(Stored data)
----------
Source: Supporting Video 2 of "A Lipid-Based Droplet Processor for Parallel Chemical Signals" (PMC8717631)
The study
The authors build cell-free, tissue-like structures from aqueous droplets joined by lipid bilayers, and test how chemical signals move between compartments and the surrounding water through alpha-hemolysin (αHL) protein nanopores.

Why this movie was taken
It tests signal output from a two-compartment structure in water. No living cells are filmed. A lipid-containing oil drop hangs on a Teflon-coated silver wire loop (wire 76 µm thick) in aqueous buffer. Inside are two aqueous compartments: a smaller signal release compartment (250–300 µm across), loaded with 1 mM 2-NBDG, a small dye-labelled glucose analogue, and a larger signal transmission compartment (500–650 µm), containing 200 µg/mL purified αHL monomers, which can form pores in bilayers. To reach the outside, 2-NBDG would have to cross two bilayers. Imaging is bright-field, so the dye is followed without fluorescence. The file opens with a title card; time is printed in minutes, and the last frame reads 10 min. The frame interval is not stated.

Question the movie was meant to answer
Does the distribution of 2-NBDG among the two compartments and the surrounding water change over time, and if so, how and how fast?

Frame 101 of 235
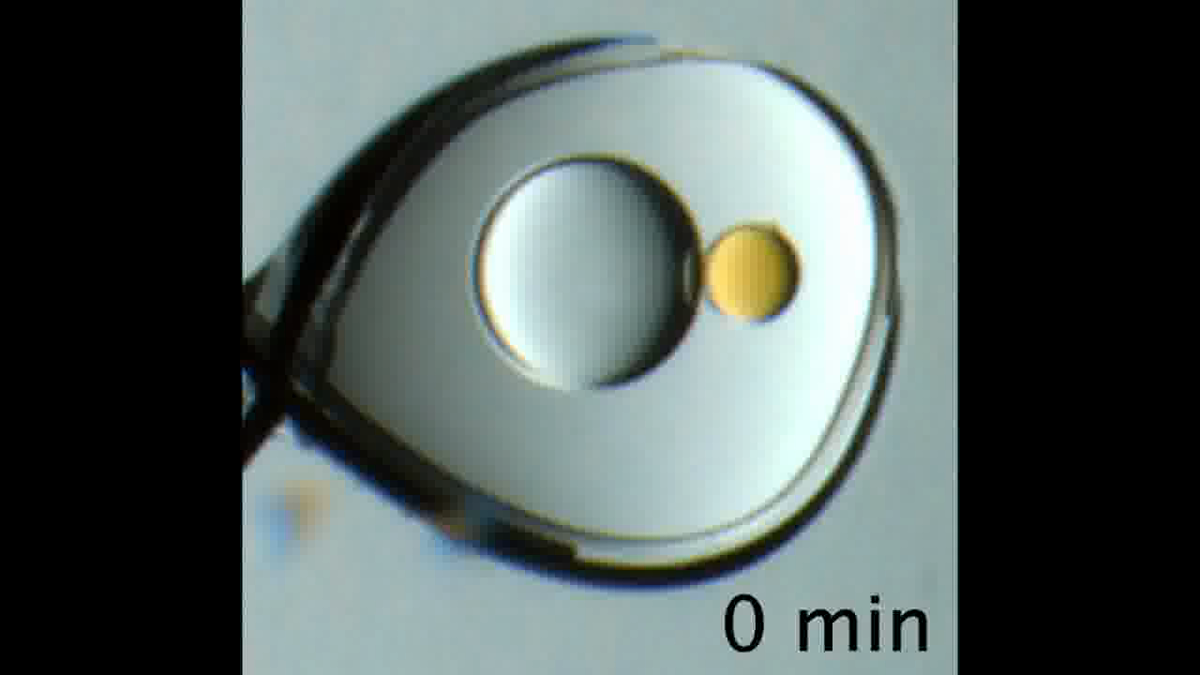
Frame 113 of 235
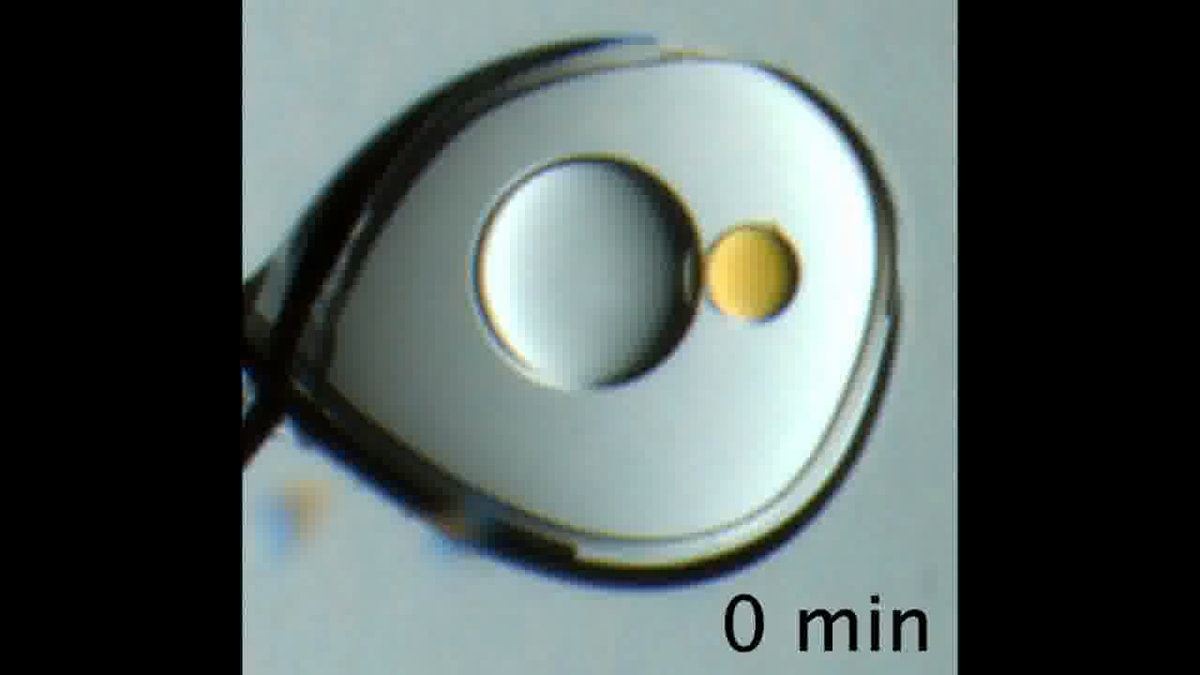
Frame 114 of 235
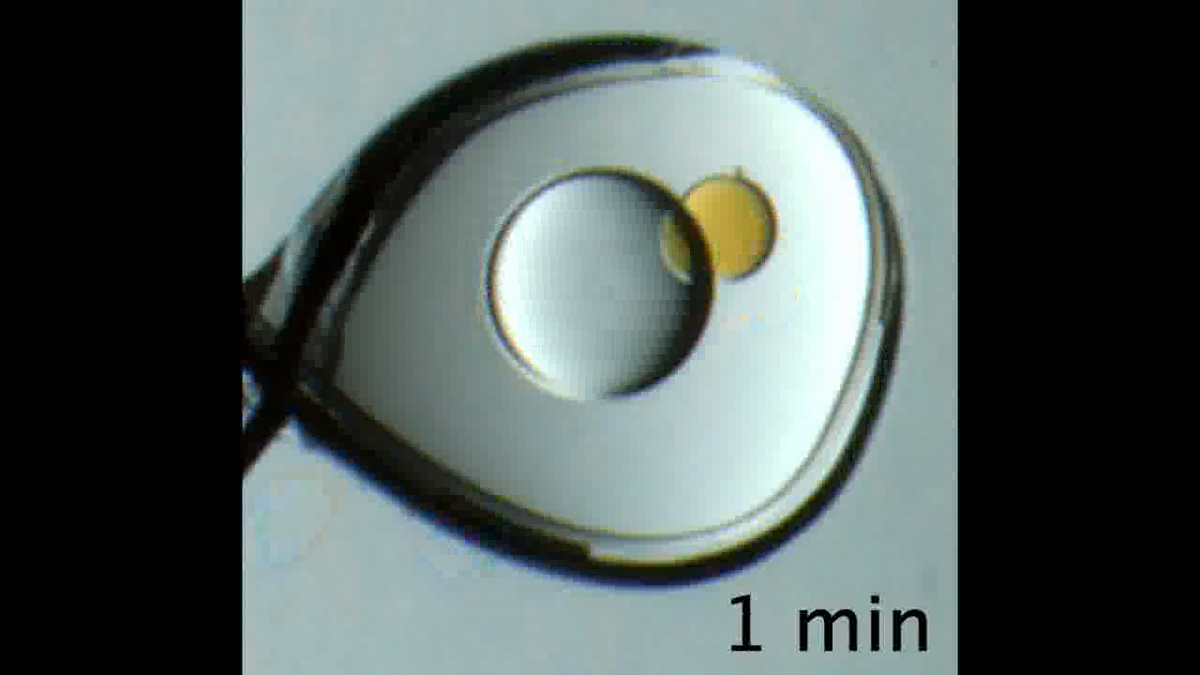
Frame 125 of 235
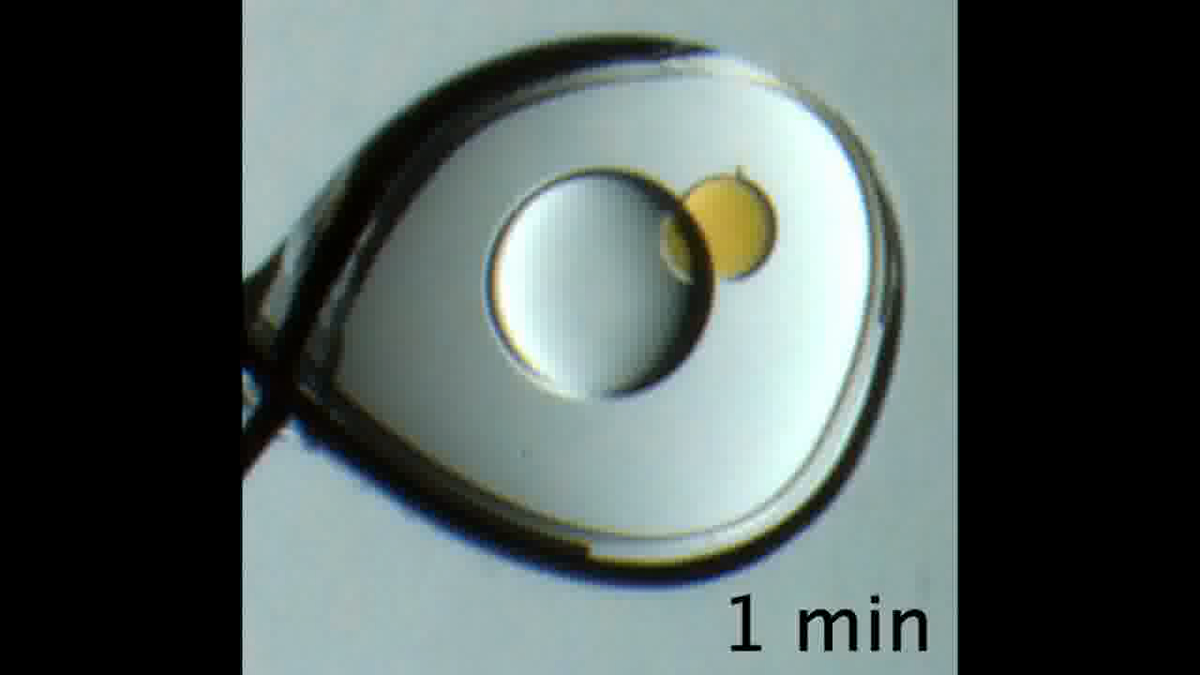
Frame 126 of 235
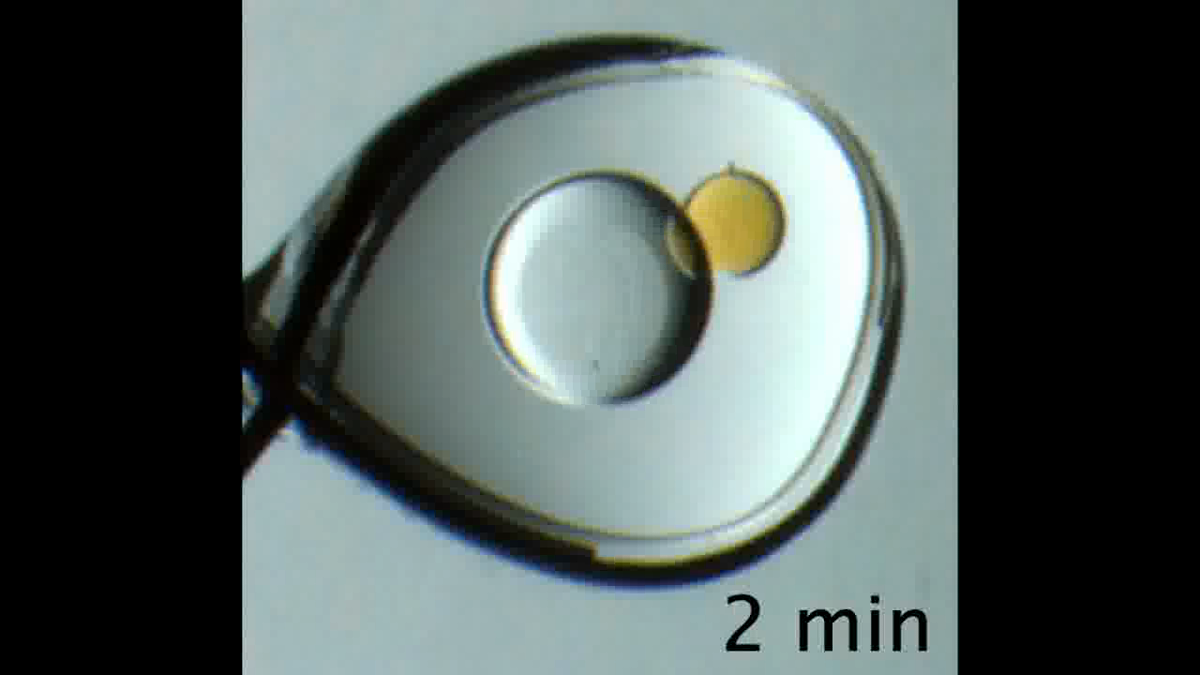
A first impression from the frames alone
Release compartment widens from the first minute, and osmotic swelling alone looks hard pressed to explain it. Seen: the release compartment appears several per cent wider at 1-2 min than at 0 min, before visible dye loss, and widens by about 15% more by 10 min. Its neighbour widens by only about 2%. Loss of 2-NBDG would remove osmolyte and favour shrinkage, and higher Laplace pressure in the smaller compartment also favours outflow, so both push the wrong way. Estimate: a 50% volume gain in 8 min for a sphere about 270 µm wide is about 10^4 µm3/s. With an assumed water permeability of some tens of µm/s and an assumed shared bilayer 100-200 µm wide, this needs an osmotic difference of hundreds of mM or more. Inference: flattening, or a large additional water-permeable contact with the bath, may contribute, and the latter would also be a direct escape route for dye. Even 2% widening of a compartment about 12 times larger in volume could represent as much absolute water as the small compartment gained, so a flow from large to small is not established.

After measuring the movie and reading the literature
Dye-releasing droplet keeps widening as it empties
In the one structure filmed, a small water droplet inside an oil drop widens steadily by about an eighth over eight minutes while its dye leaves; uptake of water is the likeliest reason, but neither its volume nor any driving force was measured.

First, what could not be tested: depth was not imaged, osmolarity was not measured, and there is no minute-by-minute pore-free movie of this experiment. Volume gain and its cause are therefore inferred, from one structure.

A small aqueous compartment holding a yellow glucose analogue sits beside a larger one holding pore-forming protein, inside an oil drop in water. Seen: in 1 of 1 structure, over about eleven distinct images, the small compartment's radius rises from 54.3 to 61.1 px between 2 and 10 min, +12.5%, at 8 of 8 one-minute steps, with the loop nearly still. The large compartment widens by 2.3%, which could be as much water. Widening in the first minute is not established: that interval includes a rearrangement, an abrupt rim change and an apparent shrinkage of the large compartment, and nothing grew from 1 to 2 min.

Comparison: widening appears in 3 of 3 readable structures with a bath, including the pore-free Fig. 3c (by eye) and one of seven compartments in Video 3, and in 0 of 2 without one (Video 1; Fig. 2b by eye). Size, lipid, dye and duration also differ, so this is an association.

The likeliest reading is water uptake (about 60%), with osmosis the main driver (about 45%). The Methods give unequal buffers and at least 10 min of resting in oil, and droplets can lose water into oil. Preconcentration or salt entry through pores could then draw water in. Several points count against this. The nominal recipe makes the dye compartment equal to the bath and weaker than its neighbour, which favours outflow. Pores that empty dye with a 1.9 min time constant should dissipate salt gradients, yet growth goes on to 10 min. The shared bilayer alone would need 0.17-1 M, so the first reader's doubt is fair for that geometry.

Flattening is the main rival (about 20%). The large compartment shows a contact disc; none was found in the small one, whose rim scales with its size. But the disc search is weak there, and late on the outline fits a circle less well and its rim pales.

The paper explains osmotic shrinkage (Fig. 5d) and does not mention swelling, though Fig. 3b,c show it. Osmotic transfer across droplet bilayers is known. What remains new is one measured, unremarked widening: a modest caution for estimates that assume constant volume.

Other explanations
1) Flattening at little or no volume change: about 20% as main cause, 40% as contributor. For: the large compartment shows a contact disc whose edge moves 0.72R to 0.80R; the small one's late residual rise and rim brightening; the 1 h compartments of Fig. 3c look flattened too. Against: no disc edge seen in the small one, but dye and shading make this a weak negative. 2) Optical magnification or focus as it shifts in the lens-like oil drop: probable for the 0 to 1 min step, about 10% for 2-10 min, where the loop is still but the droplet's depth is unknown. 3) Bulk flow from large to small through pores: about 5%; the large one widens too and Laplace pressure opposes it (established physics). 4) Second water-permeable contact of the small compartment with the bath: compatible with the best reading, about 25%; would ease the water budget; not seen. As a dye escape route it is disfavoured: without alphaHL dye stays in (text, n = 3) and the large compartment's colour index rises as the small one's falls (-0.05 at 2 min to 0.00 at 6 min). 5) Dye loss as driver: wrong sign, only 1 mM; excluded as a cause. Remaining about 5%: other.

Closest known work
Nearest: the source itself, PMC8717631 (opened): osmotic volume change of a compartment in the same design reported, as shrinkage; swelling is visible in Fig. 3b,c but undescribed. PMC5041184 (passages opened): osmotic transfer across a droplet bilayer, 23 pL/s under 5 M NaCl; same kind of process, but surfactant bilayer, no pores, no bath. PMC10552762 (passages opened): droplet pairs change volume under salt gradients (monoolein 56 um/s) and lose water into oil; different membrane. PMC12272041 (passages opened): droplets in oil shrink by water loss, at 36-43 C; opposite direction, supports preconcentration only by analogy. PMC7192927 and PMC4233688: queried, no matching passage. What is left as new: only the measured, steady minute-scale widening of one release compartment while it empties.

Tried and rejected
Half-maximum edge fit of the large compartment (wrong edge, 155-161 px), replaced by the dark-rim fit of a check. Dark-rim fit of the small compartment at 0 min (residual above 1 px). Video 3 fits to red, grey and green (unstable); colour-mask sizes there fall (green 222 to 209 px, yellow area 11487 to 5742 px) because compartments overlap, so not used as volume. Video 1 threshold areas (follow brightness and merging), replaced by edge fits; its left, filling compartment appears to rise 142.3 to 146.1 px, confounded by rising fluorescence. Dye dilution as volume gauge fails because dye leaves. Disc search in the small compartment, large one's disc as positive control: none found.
----------
# [Instructions for the task]
Retype each record exactly as it appears above and drop the images.

# [Reply]
Source: Supporting Video 2 of "A Lipid-Based Droplet Processor for Parallel Chemical Signals" (PMC8717631)
The study
The authors build cell-free, tissue-like structures from aqueous droplets joined by lipid bilayers, and test how chemical signals move between compartments and the surrounding water through alpha-hemolysin (αHL) protein nanopores.

Why this movie was taken
It tests signal output from a two-compartment structure in water. No living cells are filmed. A lipid-containing oil drop hangs on a Teflon-coated silver wire loop (wire 76 µm thick) in aqueous buffer. Inside are two aqueous compartments: a smaller signal release compartment (250–300 µm across), loaded with 1 mM 2-NBDG, a small dye-labelled glucose analogue, and a larger signal transmission compartment (500–650 µm), containing 200 µg/mL purified αHL monomers, which can form pores in bilayers. To reach the outside, 2-NBDG would have to cross two bilayers. Imaging is bright-field, so the dye is followed without fluorescence. The file opens with a title card; time is printed in minutes, and the last frame reads 10 min. The frame interval is not stated.

Question the movie was meant to answer
Does the distribution of 2-NBDG among the two compartments and the surrounding water change over time, and if so, how and how fast?

Frame 101 of 235
Frame 113 of 235
Frame 114 of 235
Frame 125 of 235
Frame 126 of 235
A first impression from the frames alone
Release compartment widens from the first minute, and osmotic swelling alone looks hard pressed to explain it. Seen: the release compartment appears several per cent wider at 1-2 min than at 0 min, before visible dye loss, and widens by about 15% more by 10 min. Its neighbour widens by only about 2%. Loss of 2-NBDG would remove osmolyte and favour shrinkage, and higher Laplace pressure in the smaller compartment also favours outflow, so both push the wrong way. Estimate: a 50% volume gain in 8 min for a sphere about 270 µm wide is about 10^4 µm3/s. With an assumed water permeability of some tens of µm/s and an assumed shared bilayer 100-200 µm wide, this needs an osmotic difference of hundreds of mM or more. Inference: flattening, or a large additional water-permeable contact with the bath, may contribute, and the latter would also be a direct escape route for dye. Even 2% widening of a compartment about 12 times larger in volume could represent as much absolute water as the small compartment gained, so a flow from large to small is not established.

After measuring the movie and reading the literature
Dye-releasing droplet keeps widening as it empties
In the one structure filmed, a small water droplet inside an oil drop widens steadily by about an eighth over eight minutes while its dye leaves; uptake of water is the likeliest reason, but neither its volume nor any driving force was measured.

First, what could not be tested: depth was not imaged, osmolarity was not measured, and there is no minute-by-minute pore-free movie of this experiment. Volume gain and its cause are therefore inferred, from one structure.

A small aqueous compartment holding a yellow glucose analogue sits beside a larger one holding pore-forming protein, inside an oil drop in water. Seen: in 1 of 1 structure, over about eleven distinct images, the small compartment's radius rises from 54.3 to 61.1 px between 2 and 10 min, +12.5%, at 8 of 8 one-minute steps, with the loop nearly still. The large compartment widens by 2.3%, which could be as much water. Widening in the first minute is not established: that interval includes a rearrangement, an abrupt rim change and an apparent shrinkage of the large compartment, and nothing grew from 1 to 2 min.

Comparison: widening appears in 3 of 3 readable structures with a bath, including the pore-free Fig. 3c (by eye) and one of seven compartments in Video 3, and in 0 of 2 without one (Video 1; Fig. 2b by eye). Size, lipid, dye and duration also differ, so this is an association.

The likeliest reading is water uptake (about 60%), with osmosis the main driver (about 45%). The Methods give unequal buffers and at least 10 min of resting in oil, and droplets can lose water into oil. Preconcentration or salt entry through pores could then draw water in. Several points count against this. The nominal recipe makes the dye compartment equal to the bath and weaker than its neighbour, which favours outflow. Pores that empty dye with a 1.9 min time constant should dissipate salt gradients, yet growth goes on to 10 min. The shared bilayer alone would need 0.17-1 M, so the first reader's doubt is fair for that geometry.

Flattening is the main rival (about 20%). The large compartment shows a contact disc; none was found in the small one, whose rim scales with its size. But the disc search is weak there, and late on the outline fits a circle less well and its rim pales.

The paper explains osmotic shrinkage (Fig. 5d) and does not mention swelling, though Fig. 3b,c show it. Osmotic transfer across droplet bilayers is known. What remains new is one measured, unremarked widening: a modest caution for estimates that assume constant volume.

Other explanations
1) Flattening at little or no volume change: about 20% as main cause, 40% as contributor. For: the large compartment shows a contact disc whose edge moves 0.72R to 0.80R; the small one's late residual rise and rim brightening; the 1 h compartments of Fig. 3c look flattened too. Against: no disc edge seen in the small one, but dye and shading make this a weak negative. 2) Optical magnification or focus as it shifts in the lens-like oil drop: probable for the 0 to 1 min step, about 10% for 2-10 min, where the loop is still but the droplet's depth is unknown. 3) Bulk flow from large to small through pores: about 5%; the large one widens too and Laplace pressure opposes it (established physics). 4) Second water-permeable contact of the small compartment with the bath: compatible with the best reading, about 25%; would ease the water budget; not seen. As a dye escape route it is disfavoured: without alphaHL dye stays in (text, n = 3) and the large compartment's colour index rises as the small one's falls (-0.05 at 2 min to 0.00 at 6 min). 5) Dye loss as driver: wrong sign, only 1 mM; excluded as a cause. Remaining about 5%: other.

Closest known work
Nearest: the source itself, PMC8717631 (opened): osmotic volume change of a compartment in the same design reported, as shrinkage; swelling is visible in Fig. 3b,c but undescribed. PMC5041184 (passages opened): osmotic transfer across a droplet bilayer, 23 pL/s under 5 M NaCl; same kind of process, but surfactant bilayer, no pores, no bath. PMC10552762 (passages opened): droplet pairs change volume under salt gradients (monoolein 56 um/s) and lose water into oil; different membrane. PMC12272041 (passages opened): droplets in oil shrink by water loss, at 36-43 C; opposite direction, supports preconcentration only by analogy. PMC7192927 and PMC4233688: queried, no matching passage. What is left as new: only the measured, steady minute-scale widening of one release compartment while it empties.

Tried and rejected
Half-maximum edge fit of the large compartment (wrong edge, 155-161 px), replaced by the dark-rim fit of a check. Dark-rim fit of the small compartment at 0 min (residual above 1 px). Video 3 fits to red, grey and green (unstable); colour-mask sizes there fall (green 222 to 209 px, yellow area 11487 to 5742 px) because compartments overlap, so not used as volume. Video 1 threshold areas (follow brightness and merging), replaced by edge fits; its left, filling compartment appears to rise 142.3 to 146.1 px, confounded by rising fluorescence. Dye dilution as volume gauge fails because dye leaves. Disc search in the small compartment, large one's disc as positive control: none found.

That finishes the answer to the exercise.